The forgotten, the unwanted, the lost, the rambling alcoholic, the neurotic, the borderline “psychos”—would they be what they are if someone had given them the alms of words when they so desperately needed them?

Such words of love, understanding, compassion, patience, and help are oils that sooth the burning wounds of exhausted minds. They are cool waters that quench the thirst that almost kills them.

They are food that nourishes a starvation resembling that found in concentration camps.

Words are often keys that open prison doors. They are so easy to give, yet so often withheld.

Alms of warm, kind words are like a mother’s lullaby to the unwanted and the elderly who often have a hungry loneliness.

These words bring peace and joy into joylessness and unpeace, make crooked ways straight, and people feel wanted and loved again.

The pariahs of our modern world—the “bums,” the panhandlers, the prostitutes, and those in prison—what about them? Who has the time and courage to give them the alms of words, or the courtesy of an attentive silence?
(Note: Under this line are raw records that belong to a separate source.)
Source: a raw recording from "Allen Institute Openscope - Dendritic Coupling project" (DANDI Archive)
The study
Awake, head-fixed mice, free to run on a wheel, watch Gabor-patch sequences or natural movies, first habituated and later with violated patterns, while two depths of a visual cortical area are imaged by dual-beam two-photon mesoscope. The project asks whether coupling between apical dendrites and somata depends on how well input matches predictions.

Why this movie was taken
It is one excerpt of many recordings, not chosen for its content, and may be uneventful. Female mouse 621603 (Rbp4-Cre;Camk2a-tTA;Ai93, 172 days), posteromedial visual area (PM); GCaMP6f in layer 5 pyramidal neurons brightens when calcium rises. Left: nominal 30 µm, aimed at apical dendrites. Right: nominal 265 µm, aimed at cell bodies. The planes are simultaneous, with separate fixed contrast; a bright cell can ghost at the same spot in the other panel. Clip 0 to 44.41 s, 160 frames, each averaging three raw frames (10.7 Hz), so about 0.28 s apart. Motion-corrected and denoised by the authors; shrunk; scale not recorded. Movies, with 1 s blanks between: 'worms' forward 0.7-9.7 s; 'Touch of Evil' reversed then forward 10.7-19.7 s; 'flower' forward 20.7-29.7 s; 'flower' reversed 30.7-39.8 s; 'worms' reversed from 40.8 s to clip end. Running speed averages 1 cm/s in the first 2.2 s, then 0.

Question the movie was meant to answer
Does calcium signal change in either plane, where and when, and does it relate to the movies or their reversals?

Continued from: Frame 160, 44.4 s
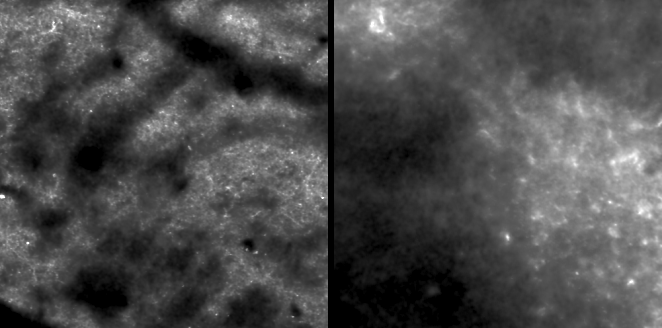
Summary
Layer 5 pyramidal neurons receive long-range input on apical tufts and more local and feedforward drive near their somata. Dendritic calcium spikes or backpropagating bursts can link the two. Here GCaMP6f showed sparse, asynchronous calcium transients in both planes, mostly lasting under about a second. The neuropil varied only by several percent, apart from a rise of about a tenth in the shallow plane near 3 s.

The largest shallow event, at 2.8 to 3.1 s, recruited many separated tuft branches just after walking stopped; smaller groups followed at 13.1, 26.3 to 26.5 and 33.5 s. Deep activity passed between small groups of compartments. Three deep sites fired repeatedly with an offset shallow branch: a body low in the bright zone at 1.4, 2.8, 8.7, 17.9, 28.8, 30.4 and 31.6 s; a process at the rim of the dim zone at 3.1, 20.1 and 42.5 s; and a small spot at 5.6 to 5.9, 21.8 and 25.4 s. Some calcium lasted longer: a shallow process beside the large vessel stayed bright for seconds, and a thick deep process peaked by 5.0 s and remained raised at 7.8 s. A ringed soma was active from about 5 to 8 s and burst at 24.3 s without visible tuft activity.

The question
The movie answers this partly. Calcium clearly changes in both planes, locally and briefly: the thick deep process is raised at 7.8 s, a deep spot and short shallow branches are bright at 21.8 s, and the low deep arc and its shallow process at 31.8 s.

It does not show a reliable relation to the movies or reversals. No onset, offset or blank produced a population-wide response. Repeating sites fired at many phases of the movies, and one fired in a blank. Branches active in reversed 'flower' at 33.5 to 33.8 s were not those active near the mirrored moment in forward 'flower'. The reversal within 'Touch of Evil' is untimed, each sequence appears once, and early walking overlaps the first movie, so content-specific responses remain possible. Coupling between planes is strongly suggested for the three repeating pairs, but no dendrite was traced between planes.

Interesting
1. The low deep body and its short shallow process rose together in all seven of the body's bursts, weak and strong, and their time courses matched closely (r about 0.9, well above time-shifted comparisons). A ghost would fall at the same spot, and this process lies well to one side. One neuron's trunk or soma and tuft is the likely cause, in keeping with the strong soma-tuft coupling seen in V1 (PMC6974354). I am confident of the pairing and fairly confident of the one-cell reading; a volume scan tracing the dendrite would settle it.

2. The ringed soma at 24.3 s fired strongly without a visible tuft response. Its burst may have failed to invade the tuft, as about 40% of somatic events weaken on the way in V1 (PMC6974354), or its tuft may lie outside the field. I am confident of the somatic burst, but not of uncoupling. Volumetric imaging along its trunk would test this.

3. Distant tuft branches became active together near 3.1, 13.1, 26.3 and 33.5 s, but mostly different branches each time. This could reflect shared long-range input to changing sets of neurons, or several wide tufts. I am sure of the coincidences but unsure of the cause. Repeated presentations with pupil and body tracking, and sparse labelling, would separate these.

Everywhere, at all times of the night and day, people are crying out for the alms of words. They are crying silently not even knowing why they cry. Yet they do know that they are desperately hungry and thirsty for love and friendship.

But love and its flower, friendship, are God, for God is Love, and God is the Word, and he clothed himself with flesh for love of us.

Let us then lovingly show him to our brothers and sisters expressed in the thousand ways of love’s ingenuity, but especially in the alms of loving words.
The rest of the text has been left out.